Chapter34

347 25 3
                                        

Semuanya berubah. Sejak kejadian itu, hubungan Ana dan Nata merenggang. Sudah tiga hari tidak ada perubahan. Ana masih menjaga jarak dari Nata.

"An," panggil Nata dan duduk di samping Ana.

Ana menghela napas, menutup buku yang ia baca dan beranjak keluar dari perpustakaan.

"An, kejadian itu benar-benar di luar dugaan gue. Tiba-tiba aja gue ngelakuin hal itu. Gue tau gue salah, gue tau gue terlalu kebawa perasaan. Tapi gue nggak niat buat ngelakuin itu, An."

Ana terdiam, melirik Nata sekilas. "Udah?"

Nata mengangguk. "Kasih gue kesempatan, An."

"Kita putus dan kali ini gue serius."

Tubuh Nata menegang. "Putus?"

"Kita emang udah nggak cocok lagi, Nat. Kalau gue paksain buat ngelanjutin hubungan ini, semuanya nggak bakalan sama kaya dulu lagi."

"Tapi-

"Kita balik temenan kaya dulu lagi, itu jauh lebih baik."
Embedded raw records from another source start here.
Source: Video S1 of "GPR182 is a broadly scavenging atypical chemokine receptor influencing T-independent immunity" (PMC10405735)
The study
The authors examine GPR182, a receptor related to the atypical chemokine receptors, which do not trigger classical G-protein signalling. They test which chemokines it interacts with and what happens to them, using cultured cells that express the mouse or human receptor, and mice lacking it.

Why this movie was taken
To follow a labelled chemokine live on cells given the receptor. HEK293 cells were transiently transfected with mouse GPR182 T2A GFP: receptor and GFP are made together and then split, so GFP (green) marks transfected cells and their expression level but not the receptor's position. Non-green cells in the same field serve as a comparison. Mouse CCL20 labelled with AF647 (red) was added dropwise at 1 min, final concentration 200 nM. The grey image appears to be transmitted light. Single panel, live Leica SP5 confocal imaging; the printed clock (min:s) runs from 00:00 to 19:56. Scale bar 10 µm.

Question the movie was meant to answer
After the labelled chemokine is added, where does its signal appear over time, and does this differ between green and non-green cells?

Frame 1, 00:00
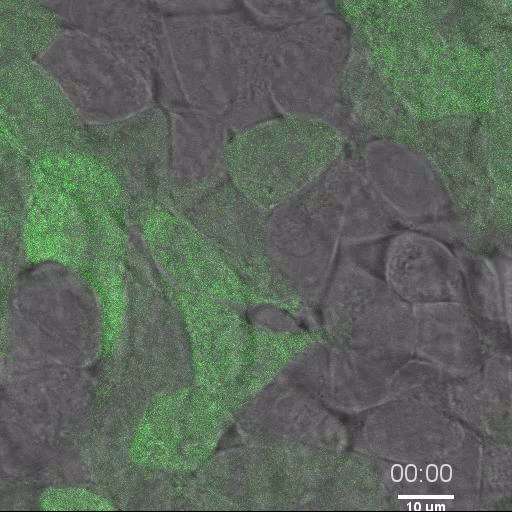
These HEK293 cells, packed into a near-confluent layer, form a mosaic: transient transfection gave some cells many plasmid copies, some few and some apparently none. GFP fills the expressing cells diffusely, as expected of a free protein split from the receptor at the T2A site, and its brightness differs severalfold between neighbours. GPR182 output should roughly follow that brightness, but GFP cannot show how much receptor has reached the plasma membrane. Cells without detectable GFP lie directly against expressing ones, so both will meet the same chemokine.

CCL20 classically signals through CCR6, a G-protein-coupled receptor. Atypical chemokine receptors instead typically bind chemokine without classical G-protein signalling, and many carry it into endosomes and on to lysosomes, lowering its extracellular level. The experiment asks whether GPR182 handles CCL20 this way. Surface binding should put AF647 along the outlines of expressing cells, and endocytosis should then produce internal puncta. Uptake independent of the receptor, such as bulk fluid uptake, should also appear in GFP-negative cells.

The system is now at its pre-ligand baseline, a minute before addition. No cell shows a distinct CCL20-AF647 rim or puncta. The very faint tint within a few GFP-negative cells averages to no excess AF647 signal, so it is image background, and these cells give a near-zero baseline for judging later uptake.

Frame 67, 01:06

Nata memeluk Ana, perempuan yang sudah menemani hari-harinya selama setengah tahun.

"Lepas, Nat." Mohon Ana.

Nata menggelengkan kepalanya. "Anggap aja ini untuk yang terakhir kalinya."

-------

Nata kembali meneguk air mineral. Pikirannya benar-benar kalut. Nata duduk di kursi makan, berusaha mengontrol emosinya. Membayangkan betapa bodoh dirinya. Andaikan ia tidak melakukan hal itu, semuanya tidak akan terjadi.
Ia masih bisa bersama Ana, menjalani hubungan mereka seperti biasa.

Langkah Ara terhenti tepat di samping Nata. Menarik kursi makan dan duduk. Menatap ekspresi wajah Nata yang terlihat frustasi.

"Maaf, Nat."

Nata mengusap wajahnya, kembali meneguk air mineral kemudian menatap Ara, tetapi enggan untuk menjawab ucapan Ara.
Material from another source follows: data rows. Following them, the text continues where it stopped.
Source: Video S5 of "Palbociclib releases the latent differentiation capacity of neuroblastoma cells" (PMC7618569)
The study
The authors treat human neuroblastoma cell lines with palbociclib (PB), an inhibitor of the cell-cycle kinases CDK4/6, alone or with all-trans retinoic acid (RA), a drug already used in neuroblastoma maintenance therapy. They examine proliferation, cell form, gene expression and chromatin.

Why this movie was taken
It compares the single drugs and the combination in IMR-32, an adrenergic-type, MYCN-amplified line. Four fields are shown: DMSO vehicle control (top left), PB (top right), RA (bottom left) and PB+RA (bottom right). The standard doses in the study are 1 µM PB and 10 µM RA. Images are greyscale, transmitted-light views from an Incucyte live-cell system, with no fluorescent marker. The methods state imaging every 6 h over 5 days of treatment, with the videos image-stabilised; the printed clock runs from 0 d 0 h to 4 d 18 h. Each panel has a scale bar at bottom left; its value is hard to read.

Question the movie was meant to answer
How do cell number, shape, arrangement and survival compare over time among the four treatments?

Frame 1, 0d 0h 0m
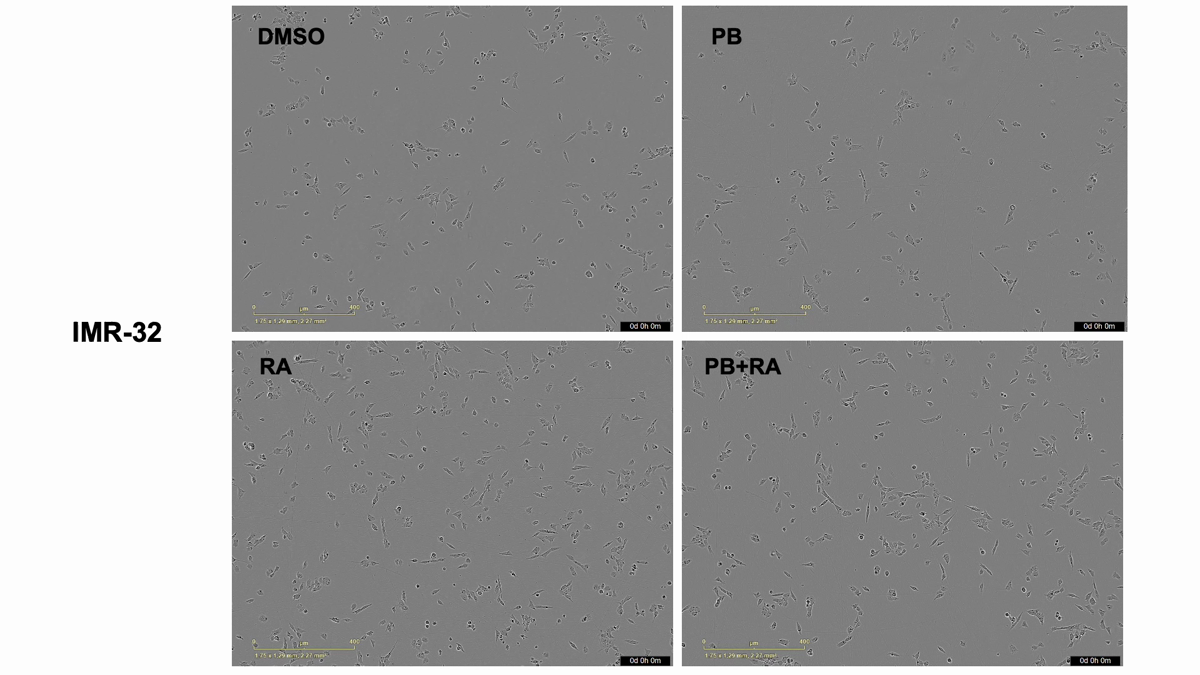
IMR-32 cells are malignant relatives of sympathetic neuron precursors, caught between dividing and maturing. Amplified MYCN helps keep them cycling, while CDK4/6 with cyclin D phosphorylates RB, releasing E2F to switch on the genes for S phase. Palbociclib blocks that kinase step and should hold cells with functional RB in G1. Retinoic acid acts elsewhere: it binds RAR/RXR receptors on DNA and shifts transcription, in many neuroblastoma lines lowering MYCN and promoting neurite growth. The experiment asks whether stopping the cycle and pushing differentiation together does more than either alone.

At time zero the four populations share one undifferentiated state. The cells have attached as singles and small loose clusters, with wide bare substrate between them, so there is room to divide, migrate or extend processes. Most are short spindles or small polygons; the close-up of the RA field shows some tapered ends and elongated cells, but no evident neurite network. Scattered compact, round cells could be mitotic, loosely attached or dying; without a marker, one frame cannot tell. No drug effect is apparent yet. The RA and PB+RA fields begin visibly more populated than DMSO and especially PB, so growth must be judged against each field's own start.

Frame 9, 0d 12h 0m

"Hubungan lo gimana sama Ana?"

"Gue..." Nata menghentikan ucapannya, menatap langit-langit. Butuh waktu beberapa menit untuk menceritakan kejadian yang ia alami.

"Kita putus, dia mutusin gue sepihak. Dan nggak ada kesempatan lagi buat gue. Dia pergi, ninggalin semuanya. Luka, kenangan, cinta, pokoknya semuanya. Dia beda, Ra. Dia nggak kaya perempuan lain.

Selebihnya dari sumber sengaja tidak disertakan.